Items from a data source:
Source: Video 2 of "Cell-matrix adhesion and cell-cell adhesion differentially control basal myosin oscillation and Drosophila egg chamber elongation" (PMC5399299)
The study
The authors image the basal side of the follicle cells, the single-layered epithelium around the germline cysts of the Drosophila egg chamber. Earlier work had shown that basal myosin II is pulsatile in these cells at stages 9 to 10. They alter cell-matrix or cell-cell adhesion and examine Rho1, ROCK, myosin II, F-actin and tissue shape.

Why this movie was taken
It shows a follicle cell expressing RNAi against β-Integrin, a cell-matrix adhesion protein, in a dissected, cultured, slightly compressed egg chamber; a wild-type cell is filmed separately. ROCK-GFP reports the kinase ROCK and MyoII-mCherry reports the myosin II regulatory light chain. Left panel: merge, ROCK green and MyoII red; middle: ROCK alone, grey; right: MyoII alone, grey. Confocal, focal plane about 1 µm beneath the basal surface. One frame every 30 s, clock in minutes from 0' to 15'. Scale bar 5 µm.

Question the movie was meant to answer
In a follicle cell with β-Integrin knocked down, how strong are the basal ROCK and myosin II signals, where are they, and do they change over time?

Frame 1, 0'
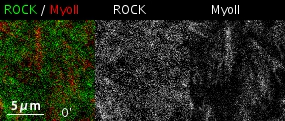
Follicle cells enclose the germline cysts as a one-cell-thick epithelium, with their basal surface resting on a basement membrane. On that side, parallel actin bundles are anchored to the matrix through integrins. Rho1 activates ROCK, which promotes phosphorylation of the myosin regulatory light chain, so myosin II assembles on the bundles and pulls. Earlier work showed that at stages 9 to 10 this basal myosin rises and falls in pulses, and the resulting tension around the chamber's girth helps it elongate. Here RNAi lowers β-Integrin, which tests whether ROCK and myosin II still gather and pulse at the basal cortex when matrix anchorage is weakened.

At the start, the cell keeps some basal myosin II, but it is sparse: one bundle about 6 µm long stands out, with fainter, patchier streaks running roughly alongside or obliquely and nearly empty cortex between them. These streaks probably mark myosin on remaining actin bundles, though F-actin is not labelled. ROCK is spread as weak, grainy signal, somewhat stronger toward the cell's far side than in the middle and with no enrichment along the main myosin bundle. A diffuse frame alone does not show poor ROCK recruitment, because the separately filmed wild-type cell also has diffuse medial ROCK between its pulses. What matters is whether a medial ROCK pulse ever forms here.

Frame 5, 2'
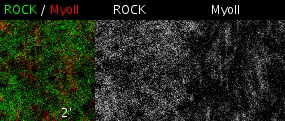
The cell is redistributing its sparse basal myosin rather than building it up in a concerted pulse. The one prominent bundle stays distinct for the first half minute, then weakens and breaks up, so that by 2' only a short, fainter stretch remains. From about 1', thinner myosin streaks show beside and beyond its fading end, while the patchy group across the cell persists with shifting detail. Because that group remains, and total basal myosin hardly changes, bleaching alone does not easily explain the loss. Myosin filaments are probably disassembling locally and reassembling on neighbouring actin, although poorly anchored bundles sliding or tilting out of the thin focal plane would look similar.

ROCK stays diffuse and grainy over the bundles and is lowest in the middle of the cell. It is stronger toward the far side, where a small ROCK patch stands out near 1.5' beyond the fading bundle's lower end, away from any clear myosin gain. ROCK is therefore not concentrated where myosin is changing, and its remaining accumulation may lie near the cell's edge, although no border is labelled. Two minutes is too short to rule out a slow oscillation.

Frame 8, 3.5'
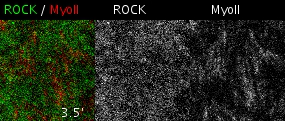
The cell reloads part of its basal myosin, but only locally. From 2.5' two thin, roughly parallel streaks become distinct within the patchy group. Myosin then gathers on the lower part of one of them, which is thicker and brighter by 3.5', while a faint oblique strand near the group's other end, already traceable at 2.5', becomes more continuous. Across the cell, what is left of the original prominent bundle shrinks to a small remnant beside a diffuse patch. Such opposite changes fit bundles gaining and losing myosin filaments independently, rather than one pulse sweeping the basal cortex. Because the brightening bundle keeps nearly the same place, myosin assembling on existing actin is a likely cause; in wild-type follicle cells basal myosin exchanges with the cytoplasm and hardly moves sideways [PMC5865161]. A bundle settling into the focal plane could add to it.

ROCK stays diffuse, with no enrichment along the brightening bundle. Low, unconcentrated ROCK activity may suffice for this modest loading, or another myosin kinase may contribute; the noise could also hide a small ROCK rise.

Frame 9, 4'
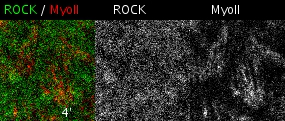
The cell is now loading myosin at several basal sites at once, the closest thing so far to a concerted rise. The bundle that was brightening at 3.5' now spreads at its lower end into a broad patch of several short, splayed streaks, with a separate myosin spot beside it. Across the cell, the remnant of the original bundle extends again, now obliquely, toward the neighbouring diffuse patch. This weakens my earlier reading that the bundles behave independently: they may share a weak, uneven pulse. New filaments assembling on several actin bundles probably explain the gain, although contraction could also be gathering loosely anchored bundles together, and a small focus shift could brighten several sites together.

ROCK also rises slightly, by about a tenth, across the whole basal cortex rather than on the myosin cluster. The exception is a compact patch at the cell's far side, below the lengthening remnant, near where a small patch showed at 1.5'. A weak, spread-out ROCK rise could therefore be helping the myosin gain, but it does not single out the sites that load, and a focus change would raise both signals too.

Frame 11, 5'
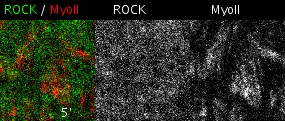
The cell keeps loading basal myosin at separate sites, supporting a weak, uneven pulse rather than independent flickers. The cluster's splayed streaks merge by 4.5' into a denser patch that takes in the neighbouring spot, and by 5' it is a broad mass with a bright core, holding roughly twice its myosin at 2'. Meanwhile the oblique strand thickens and brightens, the bundle across the cell gains myosin along its lower half, and small patches strengthen near the cluster. New filaments are probably assembling on several bundles, while contraction may be drawing poorly anchored ones together in the cluster, where the parallel order blurs. The gain builds over a minute and leaves the cortex between sites dark, so a focus shift alone is less likely, though a slow drift remains possible.

ROCK does rise with myosin, but weakly and everywhere: its overall basal level peaks at 4.5', about a fifth above the first minutes, half a minute before myosin is highest. It forms no patch on the cluster; its only compact focus stays at the far side. In wild-type follicle cells ROCK leads myosin by about a minute [PMC5865161], so this may be a remnant of that rhythm without medial concentration, although both signals could also share a focus change.

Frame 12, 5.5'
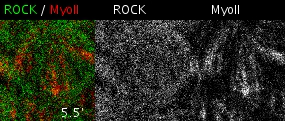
The cell starts to unload its largest myosin cluster while the oblique strand still gains, so the weak pulse seems to be passing its peak at different times in different places. The cluster loses about a fifth of its myosin within 30 s: the broad mass of 5' loses its flanks, leaving a compact bright core with thin, roughly parallel streaks running away from it. Meanwhile the oblique strand brightens further toward its outer end, and the bundle across the cell sharpens into a longer line with a fainter streak beside it. Myosin filaments are probably disassembling at the cluster's edges, uncovering the bundles they had blurred together. Sideways relaxation or tilting of poorly anchored bundles is possible too, but a uniform focus change would not easily dim one site while brightening another.

ROCK's overall basal level drops back to where it was before the rise, as the cluster unloads. It stays diffuse over the core and the strand, and is slightly stronger only toward the cell's edges. The general ROCK level therefore roughly accompanies the cluster's gain and loss, while its distribution does not mark where myosin sits.

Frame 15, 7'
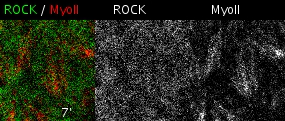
The cell has partly unloaded myosin from its main basal sites, which fits the falling phase of a weak, uneven pulse, but none of them empties. The cluster goes first: at 6' its remaining myosin lies on a few separate, roughly parallel streaks, and by 7' its core has lost about a third of its 5' signal and is hazy. The oblique strand peaks later, at 6', then loses its inner length, while a compact spot at its outer end stays bright. The bundle across the cell thins by 6.5' and is fainter at 7', after the diffuse patch beside it fades. Filament disassembly as myosin is dephosphorylated probably explains this. The strand could also be contracting toward its outer end, or tilting out of focus. Small patches beyond the cluster stay bright, arguing against bleaching or uniform defocus.

ROCK stays diffuse, apart from a patch near the bundle's lower end at 6.5' and 7', in the same place as at 4' to 4.5'. It is therefore a recurring ROCK focus rather than noise. Myosin beneath it stays level. The focus could sit at a cell edge or corner, or in a neighbouring cell.

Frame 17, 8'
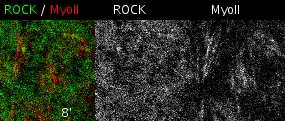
The cell is starting to reload one basal bundle as the other sites weaken, so its basal cortex never falls silent all at once. The bundle across the cell is dim and fuzzy at 7.5', then sharpens by 8' into a thin, bright myosin line with a fainter streak beside it. The oblique strand shows two thin parallel streaks running inward from its bright outer spot at 7.5', then fades to a hazy patch. The cluster holds its myosin to 7.5' before thinning into short, separate streaks, and the small patches beyond it dim. Filaments are probably assembling on one bundle and disassembling elsewhere, although bundles tilting through the focal plane could contribute.

The recurring ROCK focus at the bundle's lower end is at its strongest so far at 7.5', then weakens by 8'. Myosin directly beneath it does not rise, and the bundle sharpens mainly higher up, so this is weak evidence that ROCK triggers the reloading. ROCK in wild-type follicle cells starts at the basal cell junctions and then spreads inward [PMC5865161]; here the focus fades without visibly spreading along the bundle.

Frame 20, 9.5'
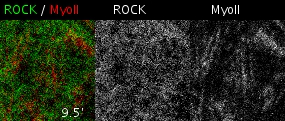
The cell now shifts its myosin loading to the oblique strand while the other main sites decline, so the basal sites still pulse out of step. From the hazy patch of 8', the strand sharpens by 8.5' and becomes a dense, thick band by 9' to 9.5'. It never emptied: it kept most of its myosin through 7.5' and only dipped at 8'. The new band also lies further inward, so myosin is probably shifting onto a neighbouring part of the strand rather than firing again after a silent interval. The bundle across the cell peaks at 8', splays by 8.5', then dims to thin streaks, while the cluster briefly compacts before thinning to one or two streaks. These opposite changes argue against a uniform focus shift and suggest local myosin assembly and disassembly.

ROCK is broadly enriched beside the strand from 8.5' to 9.5', together with the myosin gain rather than clearly before it. The same side of the cell carried slightly more ROCK than the middle from the first minute, so this is best read as a small rise on a standing band, perhaps at a cell margin. Most of the basal cortex remains diffuse.

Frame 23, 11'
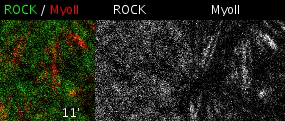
The cell gathers myosin along the cluster's line and into a small spot beyond it. The line's gain is mostly between 10.5' and 11', when the bundle, the strand and short streaks near the lower margin also sharpen together. Total basal myosin hardly changes, so part of this joint sharpening is probably the plane settling onto the bundles rather than a second concerted pulse.

The spot gives the clearest ROCK association so far, but ROCK does not clearly precede the myosin. Hazy myosin was already gathering there by 8.5' to 9.5', with ROCK slightly raised; a compact ROCK patch then peaks at 10', and myosin condenses beside it by 11' without a further rise in total. Local ROCK activity may therefore have promoted contraction or compaction of myosin already present, with about the one-minute delay known from wild-type cells [PMC5865161], though one event cannot prove cause.

The oblique strand stays loaded but shortens into a dense rod about 3 µm long as its outer end withdraws, possibly contracting on weak anchorage or tilting out of focus. ROCK is not enriched along this rod or the cluster's line, so visible ROCK accumulation does not accompany every myosin gain.

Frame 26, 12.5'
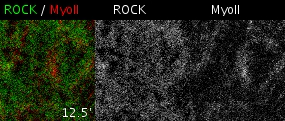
The cell unloads most of its basal myosin again, with one site holding out. The ROCK-associated spot goes first, largely gone by 11.5', so that loading was brief. The bundle across the cell sharpens into two streaks at 11.5' to 12', then fades to haze. The oblique strand lengthens and thins by 11.5', which makes tilt or focus a likelier cause of its short form at 11' than contraction, then dims to a faint patch by 12.5'. The cluster's line shortens into a compact bright core, and a new streak appears near the neighbouring margin. Disassembly out of step between sites probably continues, but the streaks blur together and hazy myosin now curves around dark cortex. The pattern changes most abruptly between 12' and 12.5', so the plane may have drifted toward lateral cortex, exaggerating the loss.

The ROCK focus at the cell's far side, by the bundle's lower end, is present again from 11.5' and strengthens to 12.5' while the bundle above it fades. The same place showed ROCK at 4' to 4.5', 6.5' to 7.5' and 10'. Its recurrence looks real, but it does not predict when the bundle loads.

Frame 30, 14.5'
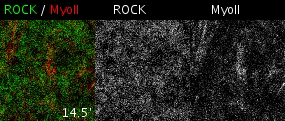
The cell reloads the bundle across from the cluster, so its basal myosin starts another local rise instead of shutting down. Hazy at 12.5', the bundle sharpens briefly at 13', blurs again, then resolves into thin parallel myosin streaks by 14', one of them long and distinct at 14.5'. It was last sharp near 12', and before that near 8', so its reloading recurs but is irregular. The cluster holds its myosin, thickening into a rod by 14', then thinning above a retained lower core. A short streak appears at the neighbouring margin by 14' and brightens. No dense oblique strand re-forms; instead the curved haze where it had been breaks up, while diffuse myosin spreads over cortex below it that had been dark. Filaments are probably assembling on separate bundles, but several sites sharpen together at 14', so the focal plane may have moved back basally, revealing streaks hidden at 12.5'.

ROCK's far-side focus persists to 13.5', then sinks into diffuse grain. It lies near the bundle's lower end, whereas the sharpest myosin forms higher up, so a ROCK lead here is weak. ROCK does not concentrate along the cluster either.

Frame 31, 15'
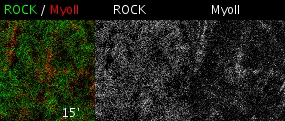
The cell is unloading and loosening the cluster while the bundle across it stays loaded, so its basal sites are still out of step when the movie ends. The cluster's compact lower core at 14.5' gives way within 30 s to a broader, hazier myosin patch with only a faint upright streak. The bundle keeps its thin myosin line and lower patch, and the short streak at the neighbouring margin persists, so uniform defocus is unlikely. Filaments are probably disassembling in the cluster, although weakly anchored bundles could also be splaying or tilting.

ROCK stays diffuse, with faint clumps that match neither the bundle nor the fading core. Over 15 minutes this cell's basal myosin is sparse and patchy but still fluctuates, locally and irregularly, while medial ROCK never rises above its surroundings. In the separately filmed wild-type cell, medial ROCK more than triples in a dense patch and myosin over it peaks a minute later. That contrast fits integrin adhesion helping to concentrate ROCK over the medial bundles. Absolute levels cannot be compared without matched settings, and this is one cell of each kind.

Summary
Follicle cells pull on the basement membrane through basal actin bundles. Integrins anchor these bundles, and myosin II, activated by Rho1 and ROCK, contracts them. With β-Integrin knocked down, this cell still loads and unloads basal myosin, but at scattered sites separated by nearly empty cortex. The one prominent bundle at 0' weakens by 2'. Myosin then builds at several sites from 4' to 5', most strongly in a cluster of splayed streaks, in the only clear concerted rise; total basal myosin increases by about 40% over the first minutes, then partly declines by 7'. Later changes are staggered: the bundle across the cell at 8', the oblique strand at 8.5' to 11', the cluster's line and a small spot at 11', and the bundle again near 12' and 14'. By 15' the cluster is hazy while the bundle persists. ROCK stays weakly and broadly spread, rising slightly everywhere near 4.5', with a small focus that recurs at the cell's far side. Filament assembly and disassembly on existing bundles probably drive the myosin changes, although tilting or focus drift contributes, especially at 11' and 12.5'.

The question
Largely answered for pattern, not for absolute strength. ROCK is diffuse and never concentrates over the medial bundles. Its compact sites are a recurring focus by the bundle's lower end (4' to 4.5', 6.5' to 7.5', 10', 11.5' to 13.5') and a patch beside one myosin spot at 10' to 11'; one margin also carries slightly more ROCK throughout. Myosin is sparse and patchy, on short streaks and local clusters, and fluctuates irregularly: no regular period is established. In the wild-type movie, medial ROCK more than triples in a dense patch by 6', myosin peaks at 7', and broad parallel bundles fill. The missing medial ROCK pulse is therefore the clearest difference. Display settings may differ, so levels cannot be compared directly, but published work reports lower basal myosin and shorter oscillation periods after integrin reduction [PMC7263567].

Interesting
First, myosin sites rise and fall out of step, as at 9.5', when the oblique strand loads while the cluster declines. Weak anchorage may uncouple bundles that normally share tension; integrin-null follicle cells also pulse more stochastically than controls [PMC7263567]. I am moderately sure of the asynchrony, but cell borders are unmarked, so some sites may belong to neighbours. A membrane marker and site-by-site correlation would test this.

Second, ROCK recurs in a focus that may lie at a cell edge but does not visibly spread to the medial bundles, whereas in wild-type cells pulses start at junctions and move inward [PMC5865161]. Integrin adhesion may be needed to spread or hold ROCK medially. Confidence is low to moderate, because the focus could belong to a neighbour; tracking ROCK with a junction marker, and restoring integrin, would help.

Third, some myosin streaks lie obliquely or splay (4', 11'), perhaps because poorly anchored bundles lose alignment or slide. Confidence is low to moderate, since tilt could mimic this; imaging F-actin and residual adhesions in z-stacks would help.

What you need to do - Make a list of all lines in the data that contain "perhaps".

Answer for this exercise -
ROCK is broadly enriched beside the strand from 8.5' to 9.5', together with the myosin gain rather than clearly before it. The same side of the cell carried slightly more ROCK than the middle from the first minute, so this is best read as a small rise on a standing band, perhaps at a cell margin. Most of the basal cortex remains diffuse.
Third, some myosin streaks lie obliquely or splay (4', 11'), perhaps because poorly anchored bundles lose alignment or slide. Confidence is low to moderate, since tilt could mimic this; imaging F-actin and residual adhesions in z-stacks would help.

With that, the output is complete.